Details of the clinical trial that prompted the Nigerian lawsuit against Pfizer are eerily similar to The Constant Gardener, a John le Carré novel-based 2005 film about one couple's fight against a transnational drug company's exploitation of poor Kenyans. The parallel has been widely noted, most eloquently by former New England Journal of Medicine editor Marcia Angell, who reviewed the film in the New York Review of Books.

"The story is based on the premise that a pharmaceutical company would be so threatened by disclosures of its activities that it would have someone killed," wrote Angell. "In fact, many of the practices that so horrified le Carré's heroine are fairly standard and generally well known and accepted."

She goes on to discuss Pfizer's trial in Kano, then suffering from an epidemic of bacterial meningitis at the same time as Pfizer was seeking FDA approval for a new meningitis drug. Hoping to show that the drug, Trovan, was as effective for children in pill form as traditionally-used fast-acting intravenous antibiotics, Pfizer's doctors gave Trovan to 200 children. A control group received the antibiotic. After two weeks, an equal number had died, suggesting that the new drug worked as well as the old one. Pfizer then asked the FDA to approve Trovan for children with meningitis.
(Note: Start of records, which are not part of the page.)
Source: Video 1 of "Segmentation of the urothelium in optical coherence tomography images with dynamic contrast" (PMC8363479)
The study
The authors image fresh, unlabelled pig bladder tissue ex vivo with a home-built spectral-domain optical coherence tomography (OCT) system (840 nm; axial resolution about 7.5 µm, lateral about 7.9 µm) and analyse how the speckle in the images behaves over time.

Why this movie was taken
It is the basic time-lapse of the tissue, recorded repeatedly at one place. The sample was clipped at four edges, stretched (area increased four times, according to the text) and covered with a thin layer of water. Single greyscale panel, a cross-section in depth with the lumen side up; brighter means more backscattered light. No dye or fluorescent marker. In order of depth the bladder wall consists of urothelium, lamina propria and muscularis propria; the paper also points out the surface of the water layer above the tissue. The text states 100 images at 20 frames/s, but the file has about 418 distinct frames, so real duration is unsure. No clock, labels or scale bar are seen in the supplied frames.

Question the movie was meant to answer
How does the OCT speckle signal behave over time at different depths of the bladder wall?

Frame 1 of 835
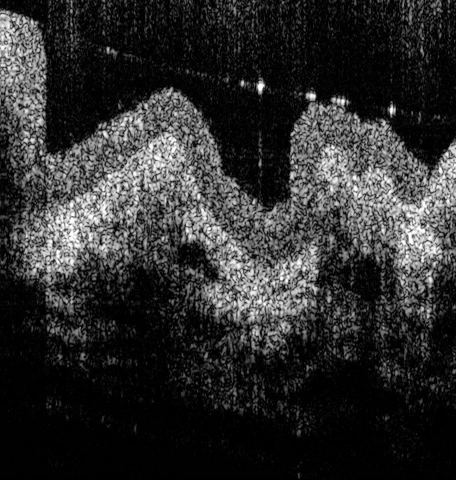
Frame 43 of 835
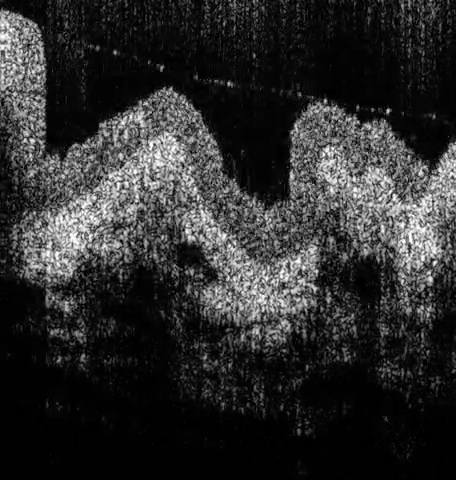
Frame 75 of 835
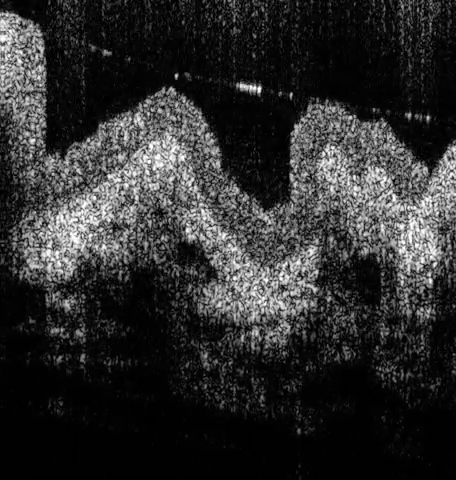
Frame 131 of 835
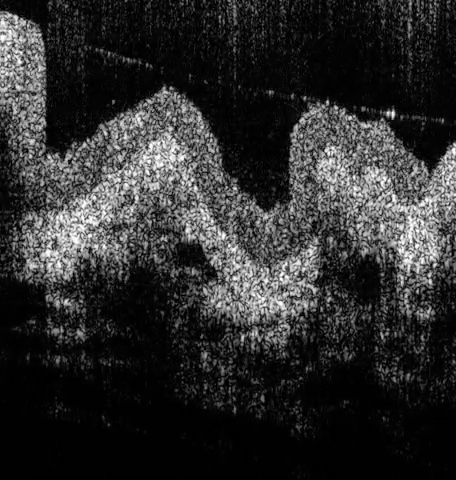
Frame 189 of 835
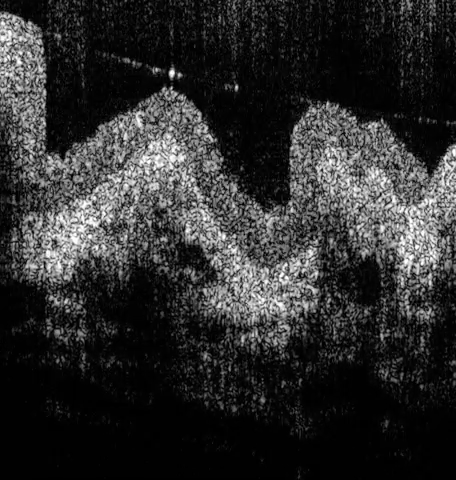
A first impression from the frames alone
Scatterer mobility drops sharply from urothelium to lamina propria. Seen: the mid-urothelium loses about half of its grain pattern per distinct frame, while the lamina propria keeps 0.90-0.97. This holds throughout apart from two jolts, with folds and thicknesses nearly unchanged. Known: speckle decorrelates when scatterers move relative to one another. Inference: cell contents are mobile and matrix scatterers are tethered, so speckle lifetime could map the cell-matrix border independently of brightness. Metabolic activity, thermal diffusion and water-driven motion are not separated.

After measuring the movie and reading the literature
Bladder lining shimmers while tissue beneath stays still
In one unlabelled scan of pig bladder wall, about half of the grain in most of the cell lining reshuffles between one frame and the next while the connective tissue beneath keeps its grain for tens of frames; the effect is real and is the main published result of the paper the movie comes from.

The cause of the motion cannot be tested in this material: there is no fixed, cooled or energy-depleted sample, no raw data and no second movie. What can be tested is whether the two layers really differ, and they do.

The bladder wall has a cellular lining, the urothelium, above a matrix-rich layer, the lamina propria. OCT shows both as grain, and grain changes when unresolved scatterers move relative to one another (established knowledge). In this one sample, all four lamina propria areas kept their grain better than all four main urothelium areas in 416 of 417 successive frame pairs; the one exception is a jolt. The lining is clearly lower in 350 of 356 image columns. Typical frame-to-frame correlation is 0.47-0.50 in three lining areas and 0.67 in the fourth, against 0.94-0.97 below.

Noise does not explain it: equally dim deep tissue keeps 0.93-0.94. Drift does not: shifts are almost all below 0.05 pixel. Compression has some effect but is far too weak. Scrambling the frames and re-encoding left the lamina propria at only 0.09-0.23. At the regular resets in the file, probably encoder key frames, the lamina propria still kept 0.86-0.95 and the main lining areas 0.28-0.61. Persistence in dark regions such as air is not trustworthy.

Some measurements limit the claim. The fold at the left edge, if it is urothelium, keeps 0.86. Motion peaks in mid-urothelium and is weaker near the surface. The change across the border takes about 12-13 pixels, so "sharply" is too strong. About 12% of lamina propria pixels lie below the reader's 0.90, and that layer too renews its grain by 100 frames.

Seen, then, is a difference in grain lifetime between layers. Moving cell contents are the best explanation; which structures move, whether matrix tethers the lower layer, and whether movement is active, thermal or water-driven are untested. Fixation abolishes such decay in mammary spheroids in another study, but that is a different tissue and a slower motion.

The finding is not new. The source paper describes this video in the same terms, plots autocorrelation by depth, decorrelation times and a variance map confined mostly to the urothelium, and segments the lining from two frames even where brightness shows no border. It also names the basement membrane and the possible dominance of Brownian motion. Only the gradual basal decline is left as unreported, and geometry could produce it.

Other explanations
(1) Noise in dimmer urothelium, about 2%: equally dim deep tissue keeps 0.93-0.94. (2) Compression holding LP still, about 2% as the whole cause: scrambled re-encoding and the periodic resets speak against it. For it: correlation is inflated somewhat in LP and clearly untrustworthy in dark areas, since air keeps 0.80 and falls to about 0.70 at resets. The real encoder settings are unknown. (3) Bulk motion or water ripple, about 2%: LP light crosses the same water, yet LP stays correlated; shifts are tiny. It does explain the jolts. (4) Water uptake or flow in the lining: possible contributor, untested; the paper saw the motion after water absorption. (5) Active transport versus thermal motion: undecidable here.

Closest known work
PMC8363479 (opened, read): same movie, finding, explanation and use. What is left as new: only my counts and the profile across the border. PMC11223688 (opened, passages): OCT autocorrelation separates motile from stationary scatterers in mammary spheroids; formalin-fixed ones show negligible further decay and blebbistatin lowers it. It supplies the kind of control missing here, but in another cell type, with about 5 s decay instead of milliseconds. PMC12041670 (opened, passages): OCT thickness of pig urothelium under osmotic stress; the passages returned do not deal with speckle lifetime.

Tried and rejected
Duplicate frames, drift, brightness/noise, compression by scrambled re-encoding with two codecs at 1.7-2.0 MB for 323 frames, near but not equal to the published 2 MB file. Correction to my first version: I said no marked periodicity; the spectrum of urothelial correlation showed none, but dips at an exact 125-kept-frame spacing exist and are small. Raw correlation without envelope removal makes the tissue surface look falsely stable, so it was replaced. A search for metabolic or fixation controls in urothelium found none.

Those are the bare outlines of what happened. But critics such as Médecins Sans Frontières, the Nobel Prize– winning international medical relief organization, charge that this was exactly the sort of study that would not have been permitted in the United States. To these critics, it was unethical to test an experimental drug orally in the midst of an epidemic. The usual treatment for meningitis in such urgent conditions would be intravenous antibiotics. In fact, the Pfizer doctor who organized the study told The Washington Post that antibiotics "would never be used like that in the United States. The standard is IV therapy." It was also charged that there had not been adequate preliminary research into how Trovan is absorbed and metabolized by children or how effective it is against meningitis.

Furthermore, to lessen the pain of injections, the dose of intravenous ceftriaxone given for comparison was much smaller than originally planned. But if the dose of the comparison drug were inadequate, that would make Trovan look better than if it were compared with a full dose of ceftriaxone. Pfizer maintained that the smaller dose was still more than sufficient, but the medical director of Hoffmann-La Roche, the manufacturer of ceftriaxone, was quoted as saying, "A high dose is essential."